> **Dataset**
BEGIN
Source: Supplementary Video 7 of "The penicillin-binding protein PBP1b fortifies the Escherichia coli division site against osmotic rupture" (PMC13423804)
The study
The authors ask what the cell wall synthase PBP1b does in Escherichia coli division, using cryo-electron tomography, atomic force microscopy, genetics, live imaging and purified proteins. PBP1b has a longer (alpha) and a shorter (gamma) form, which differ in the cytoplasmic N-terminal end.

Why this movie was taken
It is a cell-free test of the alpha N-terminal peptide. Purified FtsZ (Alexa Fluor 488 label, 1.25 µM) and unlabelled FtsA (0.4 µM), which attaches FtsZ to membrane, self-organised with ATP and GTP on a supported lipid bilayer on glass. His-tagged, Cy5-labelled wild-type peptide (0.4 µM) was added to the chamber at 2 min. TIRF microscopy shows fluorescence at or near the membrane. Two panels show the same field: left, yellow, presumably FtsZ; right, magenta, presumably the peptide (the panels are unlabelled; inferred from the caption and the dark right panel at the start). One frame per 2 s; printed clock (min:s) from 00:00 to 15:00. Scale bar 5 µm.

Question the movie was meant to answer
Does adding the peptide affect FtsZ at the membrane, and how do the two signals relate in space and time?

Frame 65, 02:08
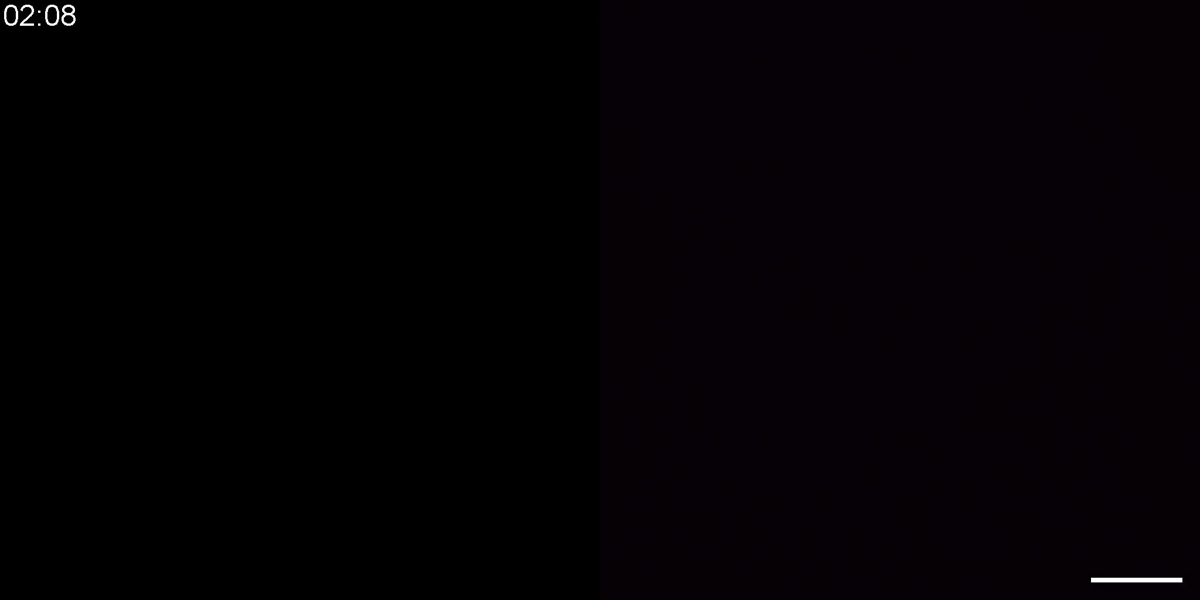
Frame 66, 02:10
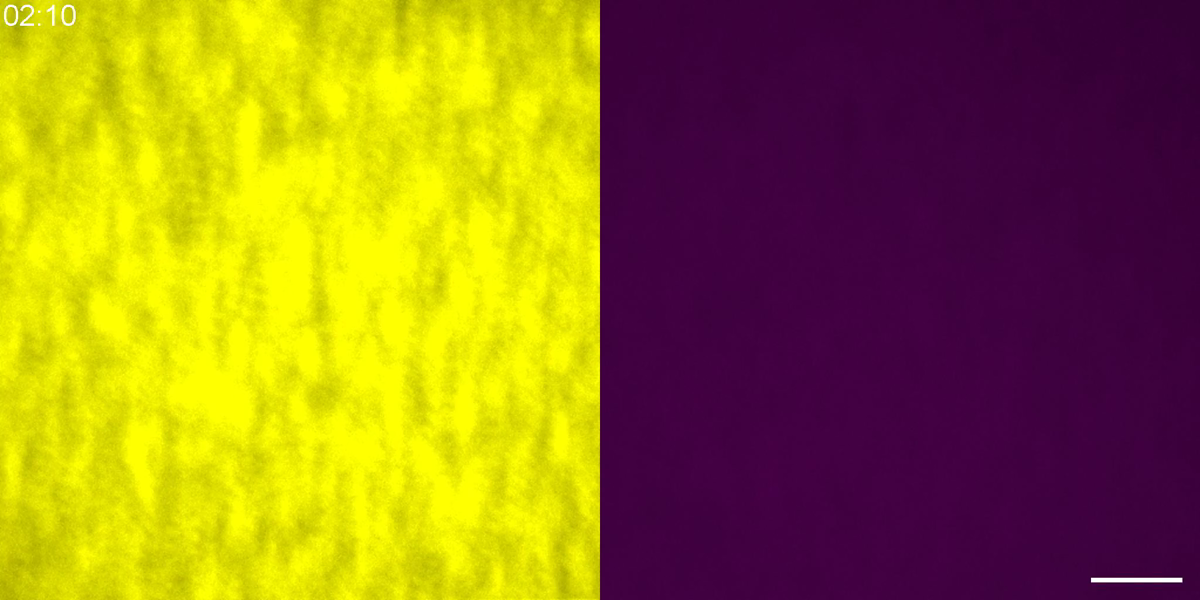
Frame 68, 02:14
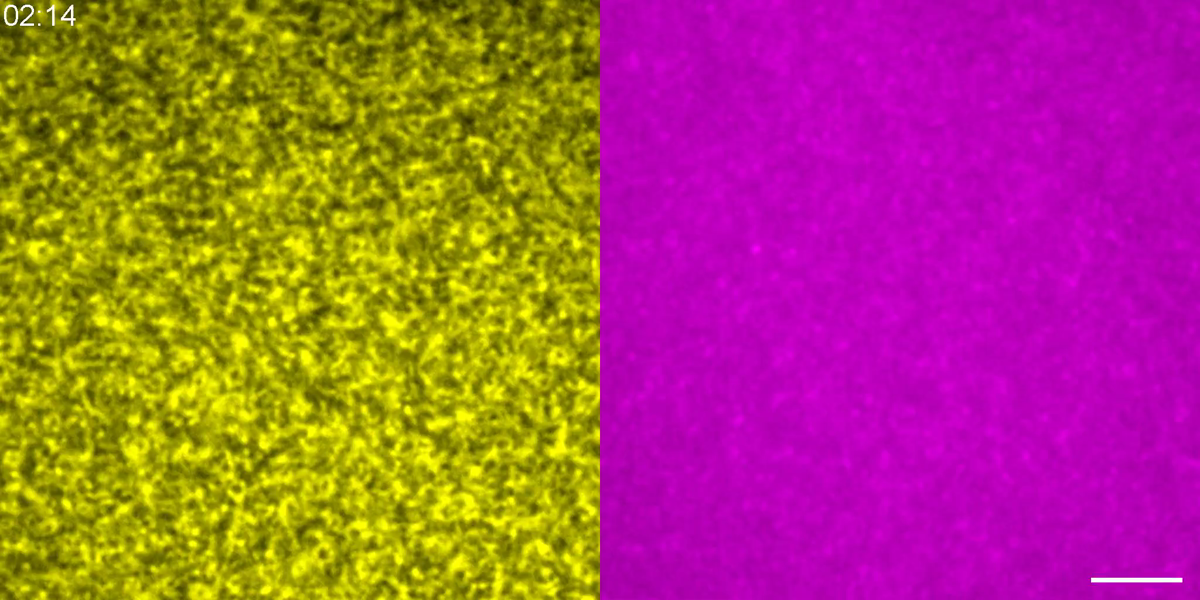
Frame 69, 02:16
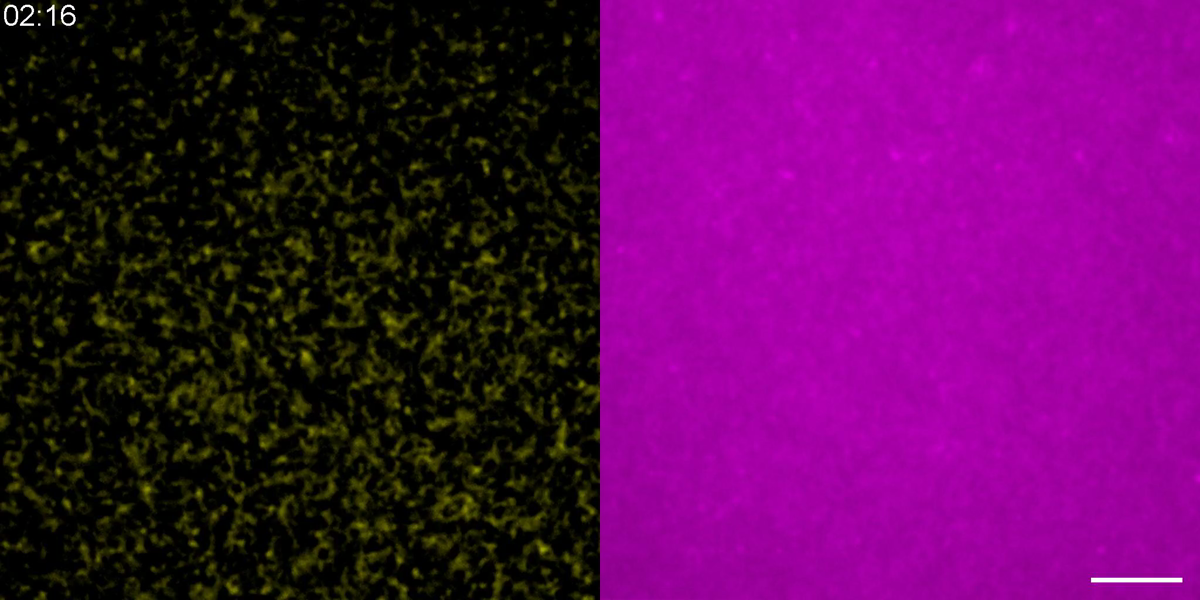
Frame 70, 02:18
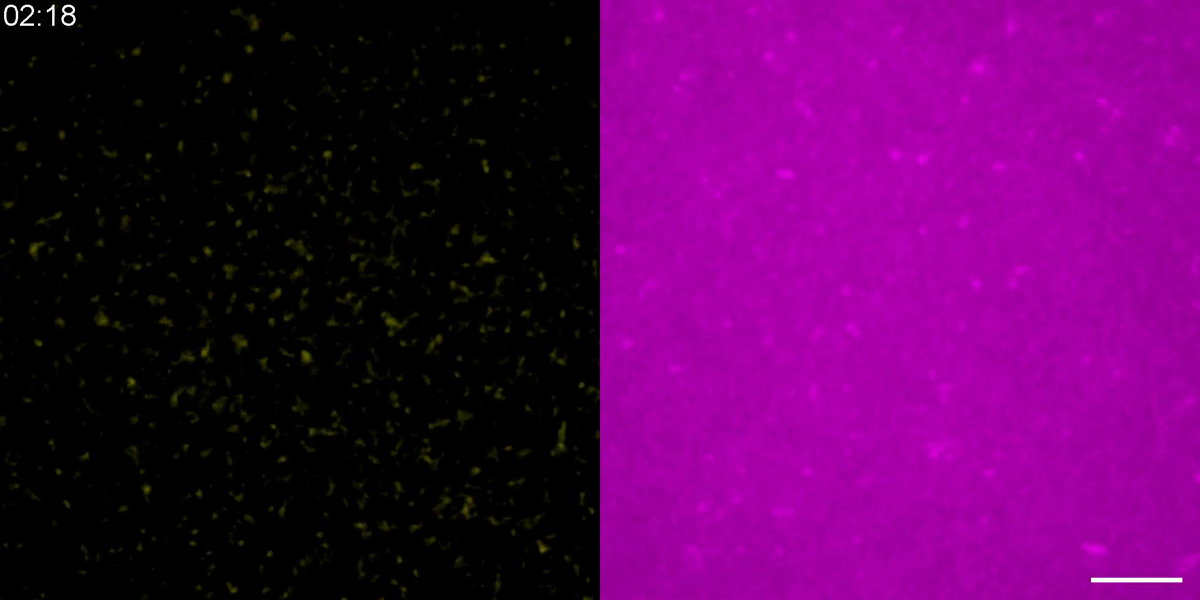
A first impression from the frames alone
The peptide keeps a print of the FtsZ mesh after FtsZ is no longer visible, then loses it. Frames: the fine peptide grain repeats the 02:14 mesh while FtsZ fragments and goes black, stays near full strength to about 02:34-02:38, and has mostly faded by 02:56. Inference: the peptide may sit on FtsA left behind in the pattern of the filaments, which would then spread or leave the bilayer, or on FtsZ too dim to display. If it is FtsA, the peptide would be breaking the FtsZ-FtsA link while still bound to the anchor, and the fading would report how long FtsA keeps filament order without FtsZ. Energy transfer to Cy5 cannot alone explain the dark FtsZ, because FtsZ does not return when the peptide print fades.

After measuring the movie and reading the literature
Peptide briefly copies the FtsZ filament mesh
In the one wild-type movie, the added peptide faintly lights up along the FtsZ filament mesh for under a minute and then mostly fades; FtsZ seems to vanish first largely because the display cuts dim signal to black, and the paper's own plot from this same spot suggests that FtsZ and peptide still matched at that time.

The test that would settle this, unclipped FtsZ beside labelled FtsA, cannot be run on the available files. What can be measured is the following.

When the PBP1b alpha peptide reaches the bilayer it settles faintly on the FtsZ mesh. At 02:32 the peptide matches the 02:14 FtsZ image in 72 of 72 tiles, against 0 of 72 mismatched tiles. The pattern is only 1-2% of the peptide signal. It peaks at 02:32-02:34 and has lost about 60% of its contrast by 02:54. The single R6E control movie shows no such print while its FtsZ stays bright, which argues against bleed-through.

That the print remains when FtsZ is no longer displayed is true. That FtsZ has gone is not shown. Black pixels rise from none to 42% and then 85% in two frames, while a censored fit leaves about two thirds and then roughly half of the mesh contrast. Extended Data Fig. 7a is a crop of this recording. On its line, my first three values resemble the published ones, and on that clock the published FtsZ-peptide correlation peaks, near 0.93, at frame 77, when the print is strongest and the movie's FtsZ panel is wholly black. The simplest reading is the paper's: brief co-localisation, then loss of FtsZ.

Several results weaken this. At frames 70-72 my same-frame values are lower than the published ones, as clipping would cause. A fixed FtsZ image tracks the published curve almost as well, so I rely on the caption for time-matching. The published curve nears zero by 44-50 s, yet the print still passes in 66 of 72 tiles at 02:54 and 49 of 72 at 03:58. Part of that residue may be fixed texture. FtsZ itself was slow before addition, so persistence alone proves no memory.

The left-behind FtsA idea is also more plausible than I first judged. Wild-type FtsA is reported to stay 19-35 s on such membranes and to be almost immobile at the higher concentration, close to the print's lifetime. Peptide contrast rises about 1.6-fold between 02:22 and 02:34 in 72 of 72 tiles, as if vacated FtsA were being filled. FtsA is unlabelled, so the cause is untested.

The count is one wild-type movie, one control and one published line. The co-localisation is in the paper; only the contrast rise and weak residue are additional, and both are small.

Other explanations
1. The peptide marks FtsA left in filament order after FtsZ goes: about 0.22. For: PMC9098913 reports single wild-type FtsA staying 19 s at 0.1 µM and 35 s at 0.8 µM, almost immobile at 0.8 µM, which would allow a print of this lifetime; peptide contrast rises in 72/72 tiles between frames 72 and 78 while FtsZ appears to fall; a weak residue lasts to 03:58. Against: plotted PCC about 0.93 at frame 77; wild-type FtsA is the poorer of two variants at copying FtsZ patterns. It overlaps with the best reading, since peptide may sit on FtsA while some FtsZ remains.
2. Bleed-through of FtsZ into the Cy5 channel: about 0.04. Against: Video 8 r at most 0.13; print grows as FtsZ wanes. Display gains differ between movies.
3. Fixed bilayer texture or deposits as the main print: about 0.06. Against: at frame 77 the best-aligned match is 0.74 to frame-68 FtsZ but 0.38 to frame 1; for the late residue (frame 105) it is 0.38 and 0.23, so texture may supply part of it.
4. Energy transfer or quenching as the cause of dark FtsZ: about 0.03; the movie's FtsZ stays black as the print fades and Fig. 5d shows lasting loss.
Refocusing may add to the rise but should not lift the coarsest band so much.

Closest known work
PMC13423804 (source paper, passages and figures opened): same recording, same transient co-localisation and time course. Left as new: only the measured 1.6-1.8-fold rise in peptide mesh contrast and the weak late residue, both unexplained.
PMC9098913 (passages opened): nearest other paper; His-tagged FtsN cytoplasmic peptide overlaps FtsZ-FtsA filaments on NTA bilayers, and wild-type FtsA is long-lived and slow on the membrane. Differs: FtsN peptide was on the membrane first and made the FtsZ network more persistent, not dissociated.
PMC7613929 (passages opened): FtsN peptide drives FtsA double filaments; no FtsZ-free print in the passages read.
PMC5508204, PMC9262947: abstracts only.

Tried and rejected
Timing FtsZ loss from the display: rejected, clipped. Censored fit past frame 70: beyond validated clipping, frame 74 unusable. Fixed against time-matched reference for the published curve: not separable. Single-line PCC for print lifetime: unrelated lines span -0.55 to 0.54, so 72 tiles were used. My first draft used the 90 ms FtsZ-tail contact against an FtsA footprint; withdrawn, because the relevant values are FtsA's own residence and diffusion, and I raised that rival. Matching Fig. 5c to this movie: no secure match. Other movies do not show this assay and were not opened.
END
> **Try it**
Output must match the lines from the start of the records above through the line that contains "Frame 70, 02:18", exactly and with every picture removed.

> **Answer to this task**
Source: Supplementary Video 7 of "The penicillin-binding protein PBP1b fortifies the Escherichia coli division site against osmotic rupture" (PMC13423804)
The study
The authors ask what the cell wall synthase PBP1b does in Escherichia coli division, using cryo-electron tomography, atomic force microscopy, genetics, live imaging and purified proteins. PBP1b has a longer (alpha) and a shorter (gamma) form, which differ in the cytoplasmic N-terminal end.

Why this movie was taken
It is a cell-free test of the alpha N-terminal peptide. Purified FtsZ (Alexa Fluor 488 label, 1.25 µM) and unlabelled FtsA (0.4 µM), which attaches FtsZ to membrane, self-organised with ATP and GTP on a supported lipid bilayer on glass. His-tagged, Cy5-labelled wild-type peptide (0.4 µM) was added to the chamber at 2 min. TIRF microscopy shows fluorescence at or near the membrane. Two panels show the same field: left, yellow, presumably FtsZ; right, magenta, presumably the peptide (the panels are unlabelled; inferred from the caption and the dark right panel at the start). One frame per 2 s; printed clock (min:s) from 00:00 to 15:00. Scale bar 5 µm.

Question the movie was meant to answer
Does adding the peptide affect FtsZ at the membrane, and how do the two signals relate in space and time?

Frame 65, 02:08
Frame 66, 02:10
Frame 68, 02:14
Frame 69, 02:16
Frame 70, 02:18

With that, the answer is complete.